(EXERCISE OBJECTIVE)
In the data that follows, find each line containing "virus" and copy it.

• • • • •

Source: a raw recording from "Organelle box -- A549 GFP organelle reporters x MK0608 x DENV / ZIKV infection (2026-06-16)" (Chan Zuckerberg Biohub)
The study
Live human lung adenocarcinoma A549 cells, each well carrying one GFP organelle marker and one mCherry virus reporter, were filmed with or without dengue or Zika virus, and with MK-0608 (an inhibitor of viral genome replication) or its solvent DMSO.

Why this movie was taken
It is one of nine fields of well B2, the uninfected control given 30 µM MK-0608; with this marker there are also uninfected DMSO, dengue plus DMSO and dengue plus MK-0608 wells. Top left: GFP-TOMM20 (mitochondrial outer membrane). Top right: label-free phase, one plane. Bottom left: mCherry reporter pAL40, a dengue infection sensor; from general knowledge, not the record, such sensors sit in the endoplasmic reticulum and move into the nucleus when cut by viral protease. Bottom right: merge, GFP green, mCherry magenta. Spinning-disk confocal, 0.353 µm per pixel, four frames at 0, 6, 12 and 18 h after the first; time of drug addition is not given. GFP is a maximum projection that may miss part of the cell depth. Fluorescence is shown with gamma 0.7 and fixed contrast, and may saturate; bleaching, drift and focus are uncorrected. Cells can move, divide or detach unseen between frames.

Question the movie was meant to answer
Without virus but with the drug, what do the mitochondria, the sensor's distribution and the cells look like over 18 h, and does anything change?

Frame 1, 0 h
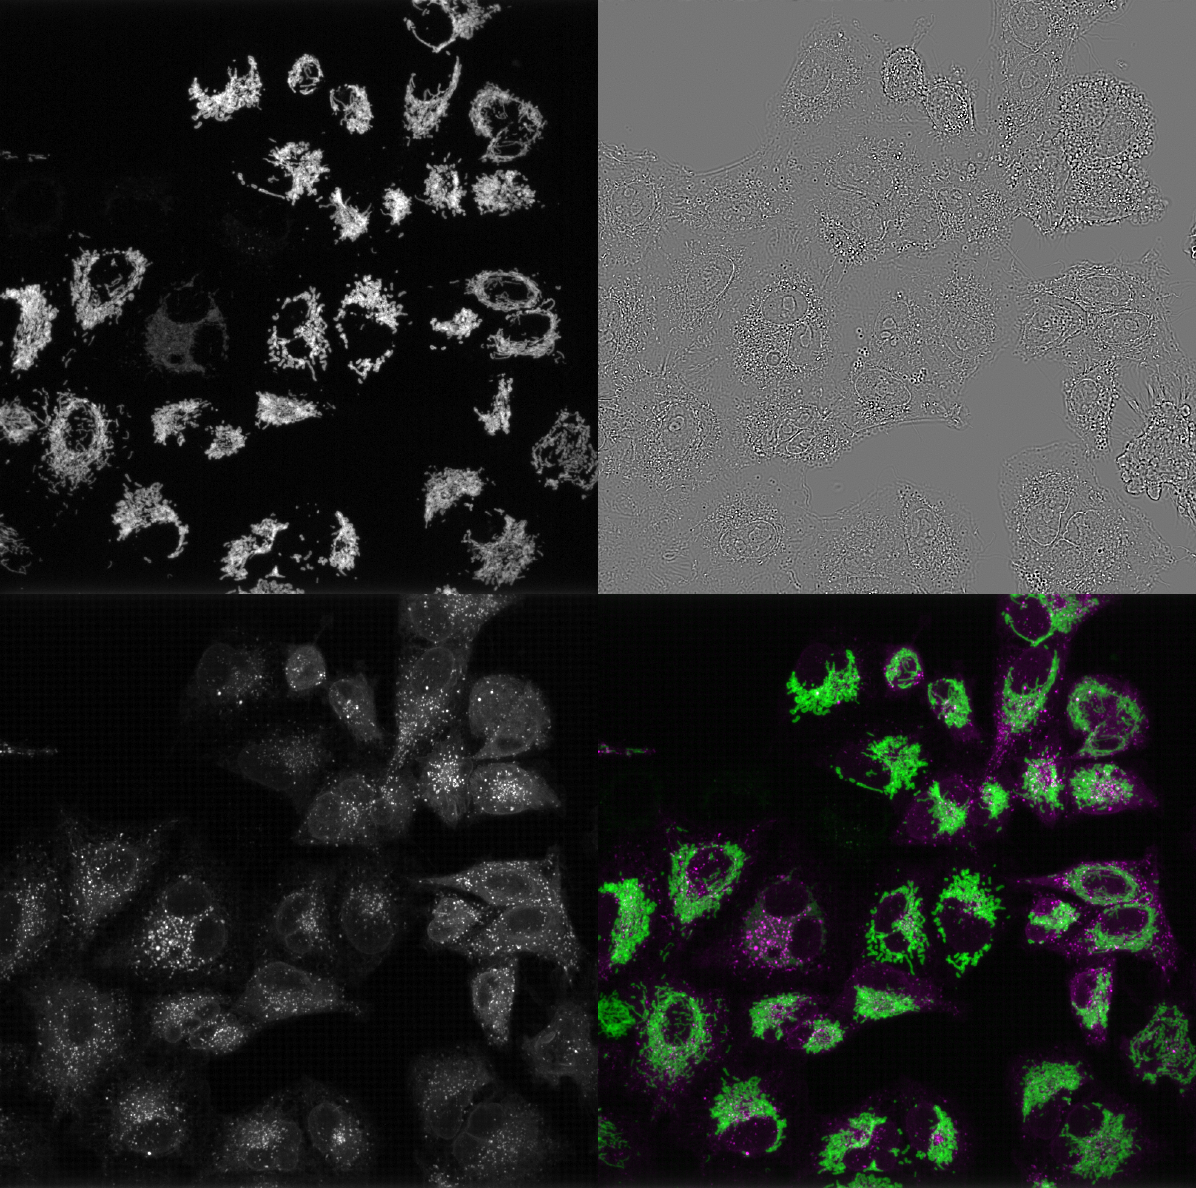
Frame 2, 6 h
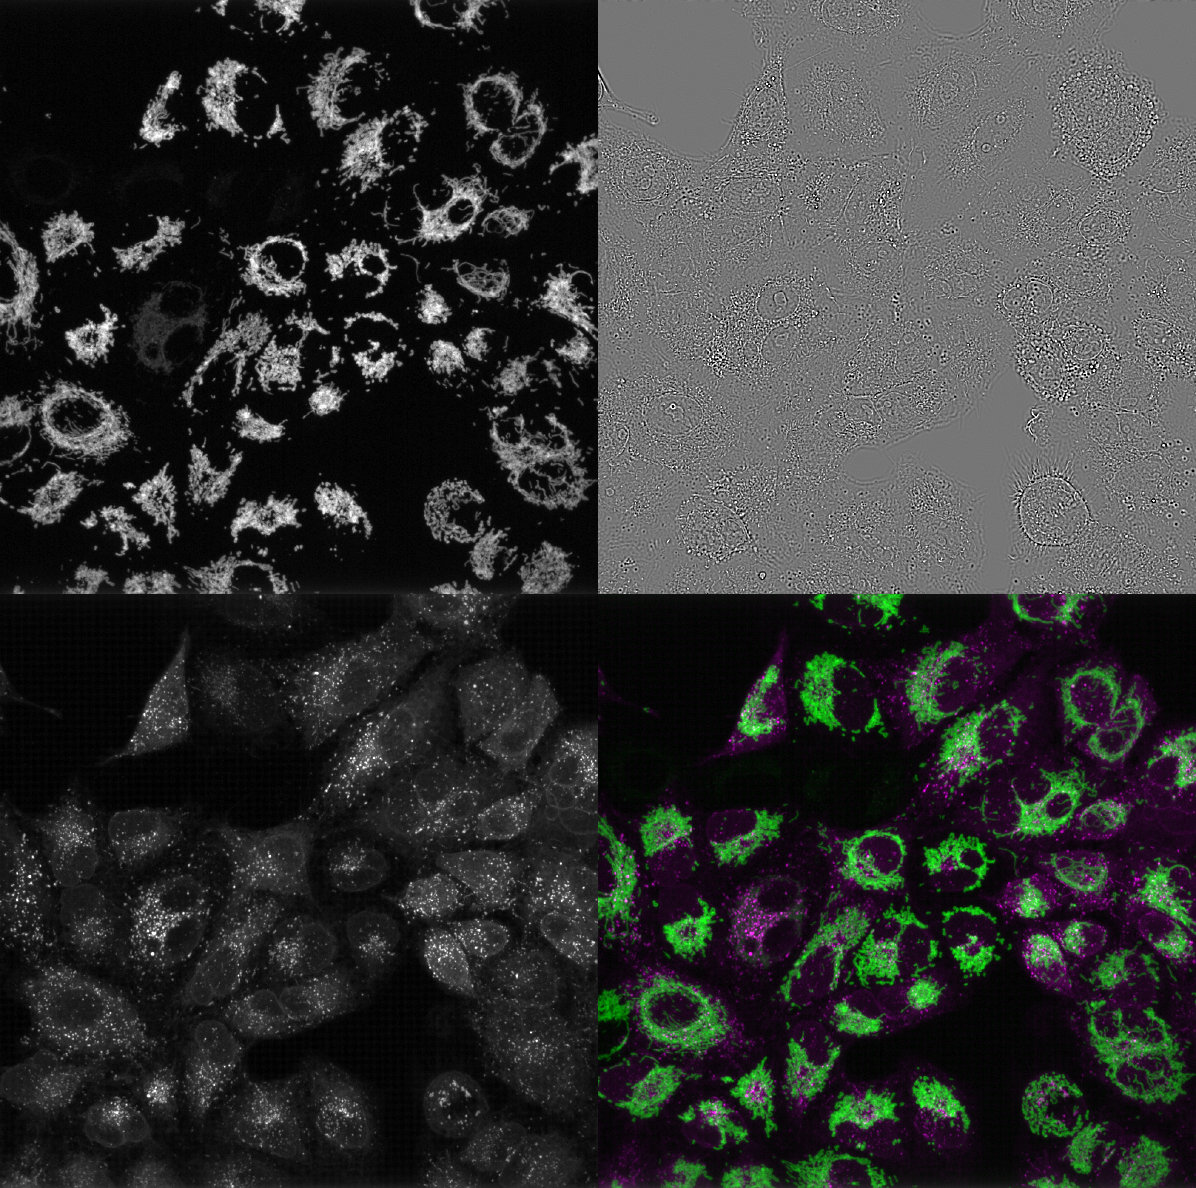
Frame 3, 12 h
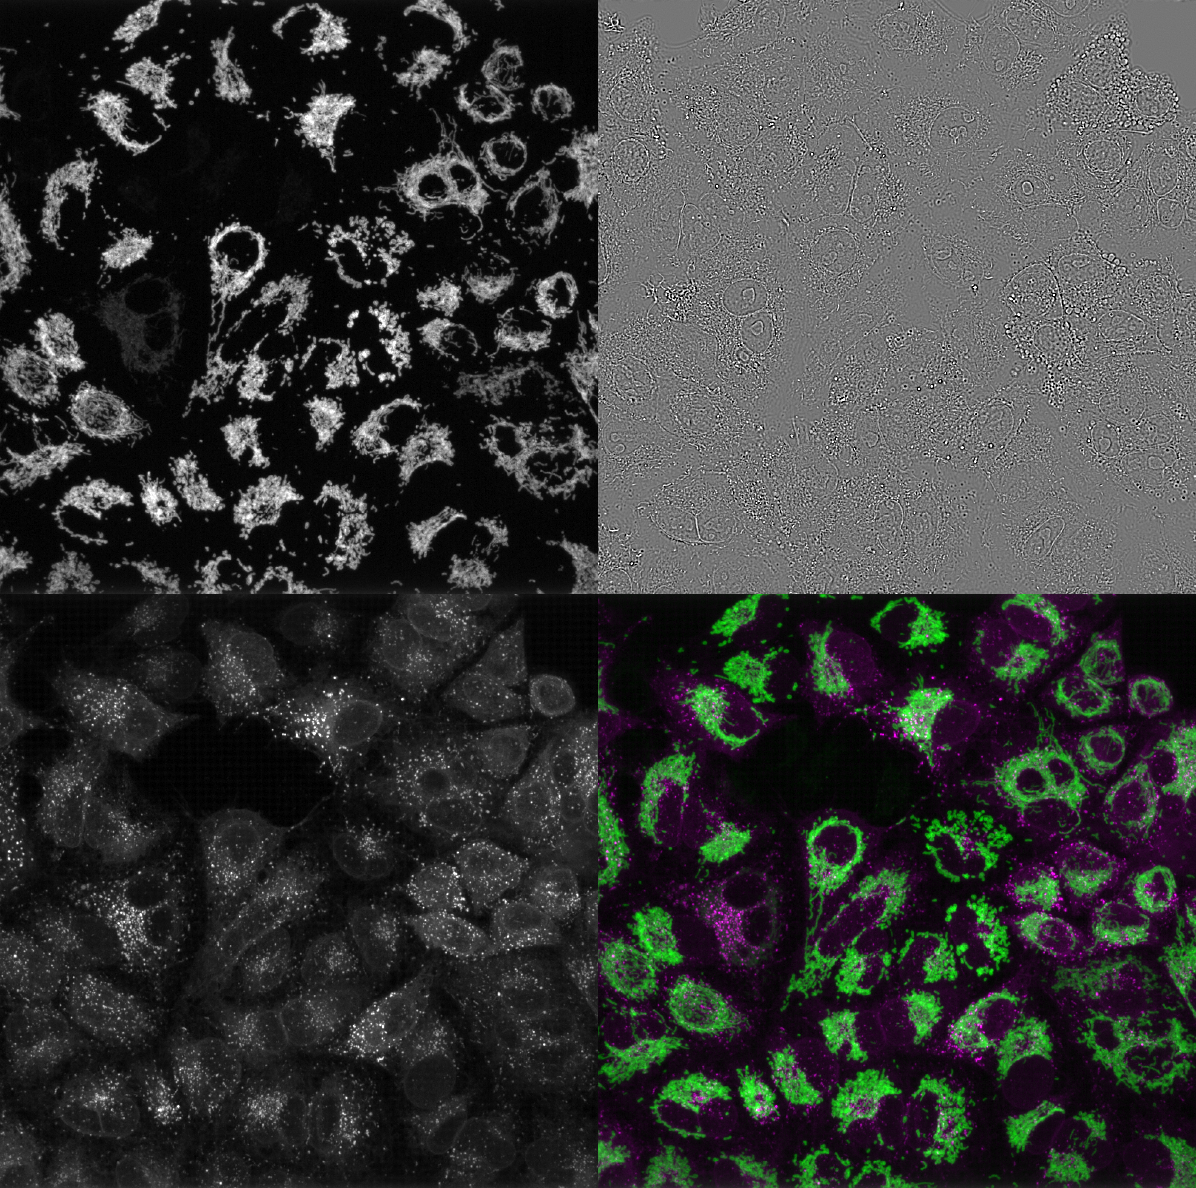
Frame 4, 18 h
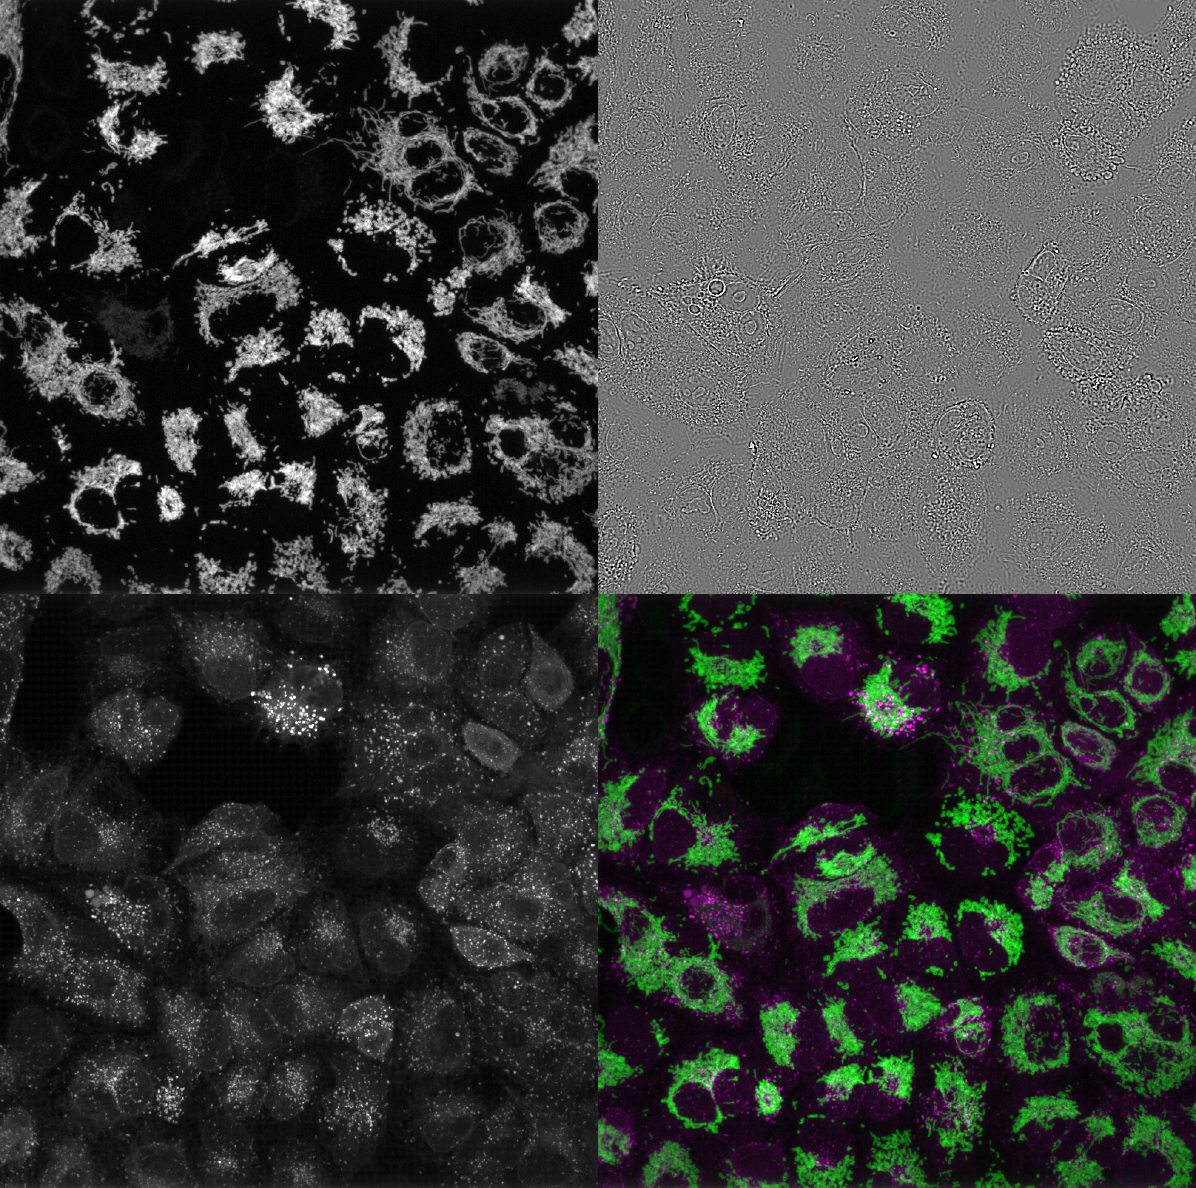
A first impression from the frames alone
Two adjacent cells show rounded or clumped mitochondria while nearby cells keep rods. Seen: a pair of compact mitochondrial rings at 6 h is followed at 12 h by scattered round units in the upper cell and thick blobs in the lower one. At 18 h the probable upper cell still has round units, while its lower neighbour has a denser bed of short rods. Known: fission, depolarisation, calcium overload or overexpression of an outer-membrane protein can round or clump mitochondria. Inference: if these are sisters of one division, a shared inherited state could explain why only this pair is affected, and why one recovers first.

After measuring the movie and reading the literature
Lumpy mitochondria in some lung cancer cells
Two neighbouring uninfected lung cancer cells have short, thick or rounded mitochondria, but similar-looking cells occur with and without the drug, and enlarged mitochondria are already described for this cell line.

Tests that came out weak or cannot be run come first. Sister origin and membrane state cannot be tested at 6 h spacing without a dye. Whether the drug changes the frequency of coarse cells is not settled: blind scoring found 8 of 36 crops with drug and 4 of 36 without (p=0.34), while the width measure leaned the other way (23/235 vs 20/149 clusters above the top decile, p=0.32; medians 0.29 vs 0.33, p=0.03). With one well per condition and repeated cells, neither counts as an effect.

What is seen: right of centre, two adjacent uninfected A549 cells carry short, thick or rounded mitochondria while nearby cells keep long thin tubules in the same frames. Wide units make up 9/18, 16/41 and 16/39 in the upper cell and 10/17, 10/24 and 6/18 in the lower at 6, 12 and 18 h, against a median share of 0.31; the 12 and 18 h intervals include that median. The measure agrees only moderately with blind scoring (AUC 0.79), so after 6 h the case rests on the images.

• • • • •

(SOLUTION FOR THIS PROBLEM)
Live human lung adenocarcinoma A549 cells, each well carrying one GFP organelle marker and one mCherry virus reporter, were filmed with or without dengue or Zika virus, and with MK-0608 (an inhibitor of viral genome replication) or its solvent DMSO.
Without virus but with the drug, what do the mitochondria, the sensor's distribution and the cells look like over 18 h, and does anything change?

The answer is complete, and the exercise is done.